Adjuvante chemotherapie (ondersteunende behandelmaatregel om het terugvalpercentage te verminderen en zo de kans op genezing te vergroten) levert alleen in combinatie met een radiotherapie (radiotherapie) een voordeel (radiochemotherapie, RCTX) op op:

  • Het progressievrije interval (periode zonder progressie van de tumor).
  • Het lokale recidiefpercentage (recidief in het gebied van de geopereerde borst of borst muur, huidof oksel).
  • De overlevingstijd

Standaard is monotherapie met cisplatine​ Het verhoogt de stralingsgevoeligheid van tumorcellen (zogenaamde radiosensibilisator) (zie verder therapie: radiotherapie).

Neoadjuvante chemotherapie (NACT; chemotherapie voorafgaand aan chirurgische behandeling): platinabevattend, interval-verkort (<14 dagen), dosis-geïntensiveerd kan de operabiliteit verbeteren door tumorinkrimping en metastasen naar lymfeklieren verminderen:

  • In fase FIGO IB2-IIB
  • In het geval van pretherapeutisch geïdentificeerd risicofactoren, bijv .:
    • Bulky ziekte (tumor> 4 cm).
    • Hemangiose carcinomatosa
    • Lymfangiose carcinomatosa
    • Vermoedelijke positieve lymfeklieren

Opmerking: het voordeel op ziektevrij interval en overleving is momenteel controversieel.
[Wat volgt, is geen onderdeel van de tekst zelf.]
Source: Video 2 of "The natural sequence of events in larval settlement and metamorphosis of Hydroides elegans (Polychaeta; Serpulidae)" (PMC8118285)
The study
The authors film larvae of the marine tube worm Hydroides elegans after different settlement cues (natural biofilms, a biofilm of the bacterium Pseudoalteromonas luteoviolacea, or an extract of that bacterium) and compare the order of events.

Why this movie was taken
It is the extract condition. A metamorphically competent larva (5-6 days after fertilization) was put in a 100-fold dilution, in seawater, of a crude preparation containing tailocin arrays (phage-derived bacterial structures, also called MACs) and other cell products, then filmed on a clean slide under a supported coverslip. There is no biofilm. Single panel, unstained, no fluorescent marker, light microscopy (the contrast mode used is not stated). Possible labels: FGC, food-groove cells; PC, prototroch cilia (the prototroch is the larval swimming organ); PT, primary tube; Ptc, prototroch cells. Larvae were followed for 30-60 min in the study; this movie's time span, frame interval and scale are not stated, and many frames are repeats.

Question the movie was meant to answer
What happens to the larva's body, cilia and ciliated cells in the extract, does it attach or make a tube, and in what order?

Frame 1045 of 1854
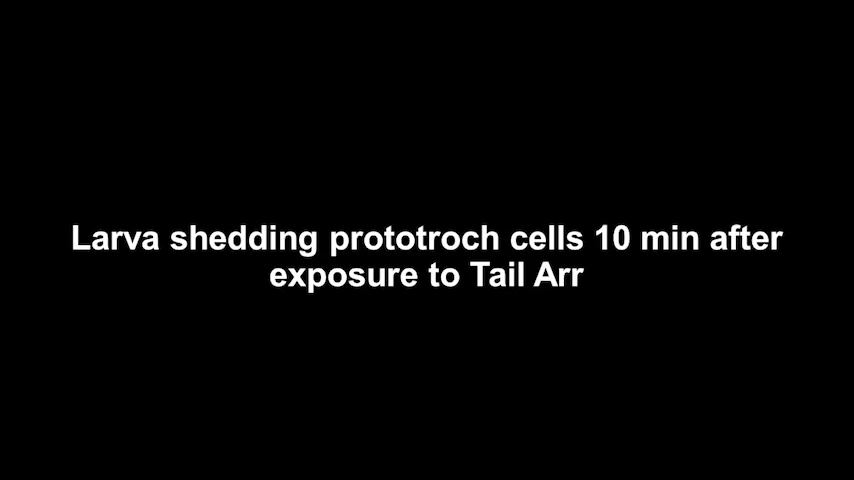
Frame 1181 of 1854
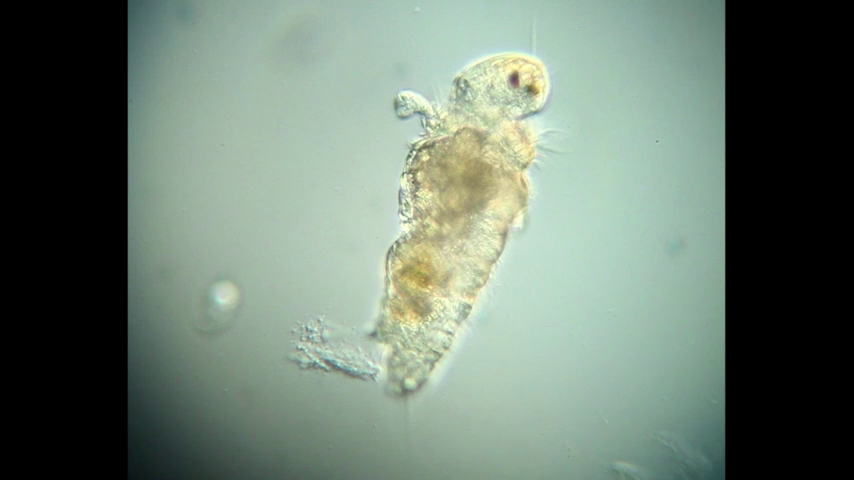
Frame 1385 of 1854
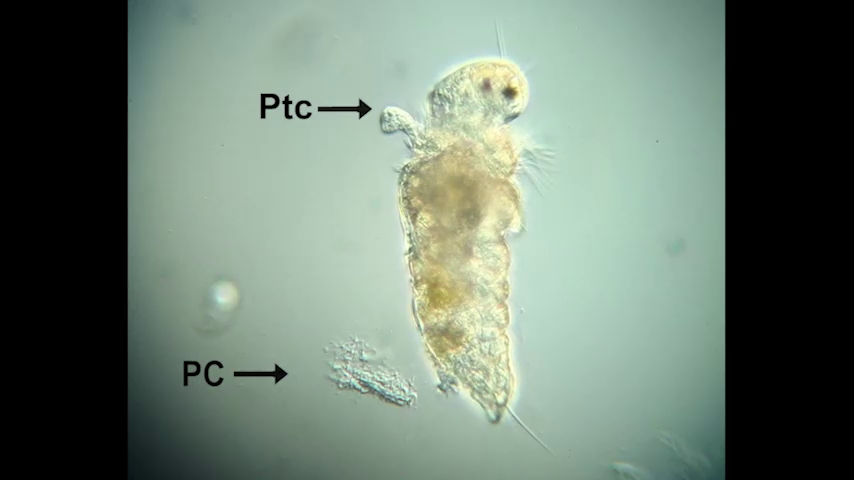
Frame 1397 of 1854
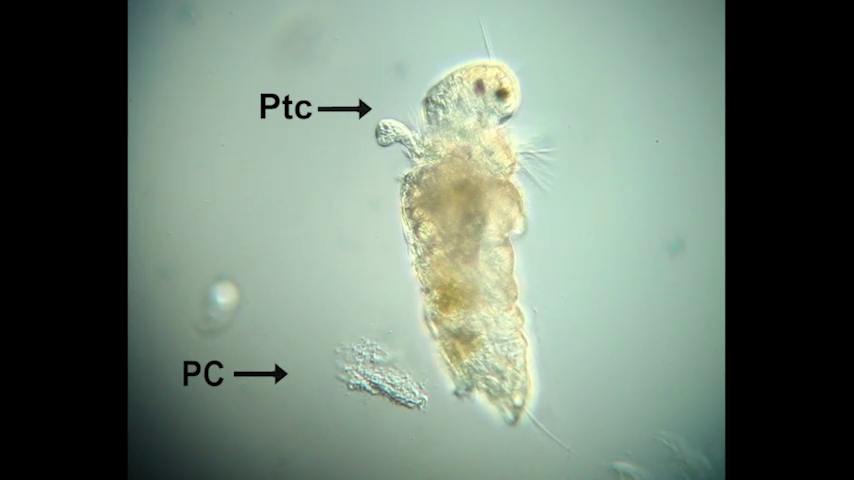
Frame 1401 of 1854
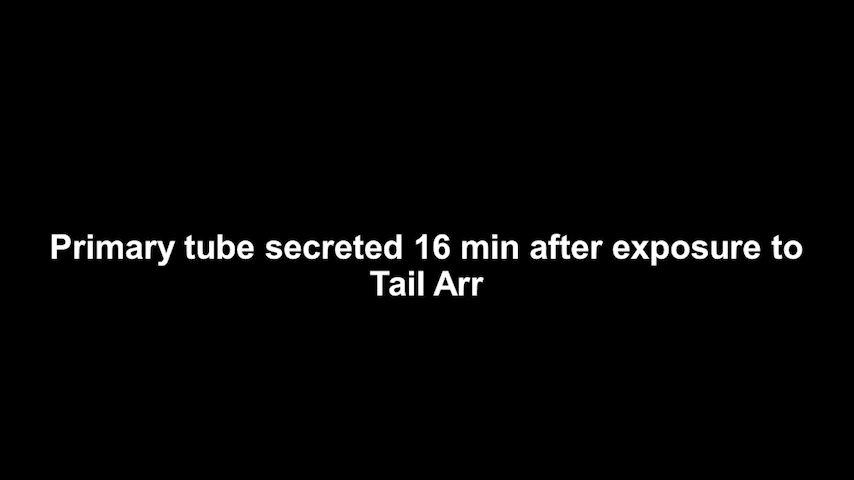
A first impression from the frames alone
Detached prototroch cilia stay together as a compact raft. Seen: the labelled cilia form an oblong, brush-like patch with a granular fringe. The patch keeps its general form while the tail moves away from it. Inference: isolated cilia in water should scatter, so something binds them, either mucus or a shared piece of apical cell cortex shed with the ciliary bases. The second option would be a different event from ordinary deciliation at the ciliary base and could leave cell bodies lacking obvious cilia, like the Ptc mass. A similar clump in the 16-minute scene (1545–1853) suggests the raft may be durable, though it may be another animal.

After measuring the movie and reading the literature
Shed swimming cilia stay clumped after leaving larva
In one filmed tube-worm larva exposed to a bacterial extract, the material labelled as shed swimming cilia moves and keeps its shape as one granular clump; what holds it together was not tested, and cilia that were already bunched before release, perhaps with mucus, are enough to explain it.

What binds the shed cilia was not tested and cannot be from these movies: there is no mucus stain, no basal-body marker and no view of the break point.

What is seen concerns one raft in one larva. The patch labelled PC is granular, two-lobed and about 40 um long. The scene is continuous footage. Two marks inside the raft, searched for independently of its track, were found in 55 of 55 frames, and their separation stayed within 5 pixels of its median in 54; with an early reference frame, in 55. Meanwhile the raft moved about 50 pixels and a droplet on the slide did not. It is not perfectly rigid: separation rises 3-4% and whole-raft correlation is 0.70 in the first half against 0.94 at the end, when compared with a late reference. The 16-minute clump passes the same test in 50 of 78 frames, with 48 of 50 constant; the rest could not be matched, mostly where it looks out of focus. Whether it is the same raft is undecided.

No other movie repeats it cleanly (0 of 3). S3 shows a mixed mass of cells and cilia, S1 no free raft, and S4 and Fig 6B show scattered material.

The best reading is that cilia already bunched are shed in bundles and remain joined. On the larva they already form a stiff granular brush. The paper reports copious mucus, and the contractile arrays bind and pore these cilia (PMC11796346). A granular sheet of shed cilia on natural biofilm, Fig 3B, shows that the extract is not needed. I put this at about 70%.

Against it, the raft is more granular than filamentous, and Fig 2 scores loss of prototroch cells, never cilia, in 19 of 19 extract larvae, at odds with the text and S1 Table, which list cilia loss. The raft may therefore include cell material (about 18%). A torn-off strip of cortex is not excluded (about 10%), but a bald prototroch cell is expected from ordinary shedding too. The argument that free cilia should scatter is weak over a few seconds (inference).

The raft itself is already printed in Fig 4C and a similar sheet in Fig 3B. Only the measured cohesion is added, and it is of modest interest.

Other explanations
(a) The raft contains prototroch cell material, blebs or lysed cells as well as cilia: about 18%. For: granular texture; Fig 2 scores 'prototroch cells' second in 19 of 19 extract larvae and 'prototroch cilia' in 0 of 19; Fig 5B shows cells and fuzz together. Against: authors label this raft PC; text and S1 Table score cilia shedding separately (11 min, range 6-19); the labelled Ptc mass is still on the larva; the attached brush is already granular. (b) A shared sheet of apical cortex with basal bodies is shed: about 10%. For: sheet-like, stable in 54-55 of 55 frames. Against: no plate or membrane resolved; ordinary shedding cuts distal to the transition zone (PMC7093003, Paramecium and other models), and a bald Ptc is expected from that too. (c) Artefact of repeated frames, stage motion or static dirt: below 2%.

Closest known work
Nearest: the source paper PMC8118285 (opened), which prints this raft in Fig 4C and a similar sheet in Fig 3B; what is left as new is only the measurement that it holds together while moving. PMC11796346 (opened, passages): MACs bind and pore the same cilia; no raft or shedding in the passages read. PMC6748791 (opened, passages): Mif1 delivery; no raft in the passages read. PMC7093003 (opened, passages): ordinary deciliation site; different organism, no rafts in the passages read. PMC1615870 (opened, passages): a related serpulid loses its ciliary bands; no rafts in the passages read. Six searches returned no title or opening describing rafts of prototroch cilia; older non-open work was not reachable.

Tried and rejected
Frame repeats (none) and stage drift (static droplet) excluded. Mucus tether to the larva: step correlations of 0.35 and 0.24 rest on poor body matches (median NCC 0.42), unusable. Raft area over time: segmentation worked in only 12 of 55 frames, replaced by the two-mark test. Free rafts in S1: not found. Same raft at 10 and 16 min: undecidable. Uniqueness to the extract: dropped because of Fig 3B.

Een meta-analyse uit 2013 liet geen enkele verbetering zien in progressievrije overleving of algehele overleving met neoadjuvans chemotherapie (NACT) in fasen IB1 tot IIA. In een andere studie met patiënten in stadia B2, IIA of IIB, toonden de resultaten van primaire gecombineerde radiochemotherapie (RCTX) versus NACT voor ziektevrije overleving (DFS) geen significant verschil (mediane follow-up: 58.5 maanden): 69.3% voor NACT versus 76.7% voor RCTX (p = 0.038).

Palliatieve chemotherapie

Palliatief chemotherapie (verschillende enkelvoudige en / of combinatietherapieën) is geïndiceerd voor recidieven (tumorrecidief) die noch chirurgisch noch met radiotherapie​ Cervicaal carcinoom is echter relatief ongevoelig voor chemotherapeutische middelen. Succespercentages van ongeveer 20% kunnen worden verwacht met monotherapie en ongeveer 40% met polychemotherapie.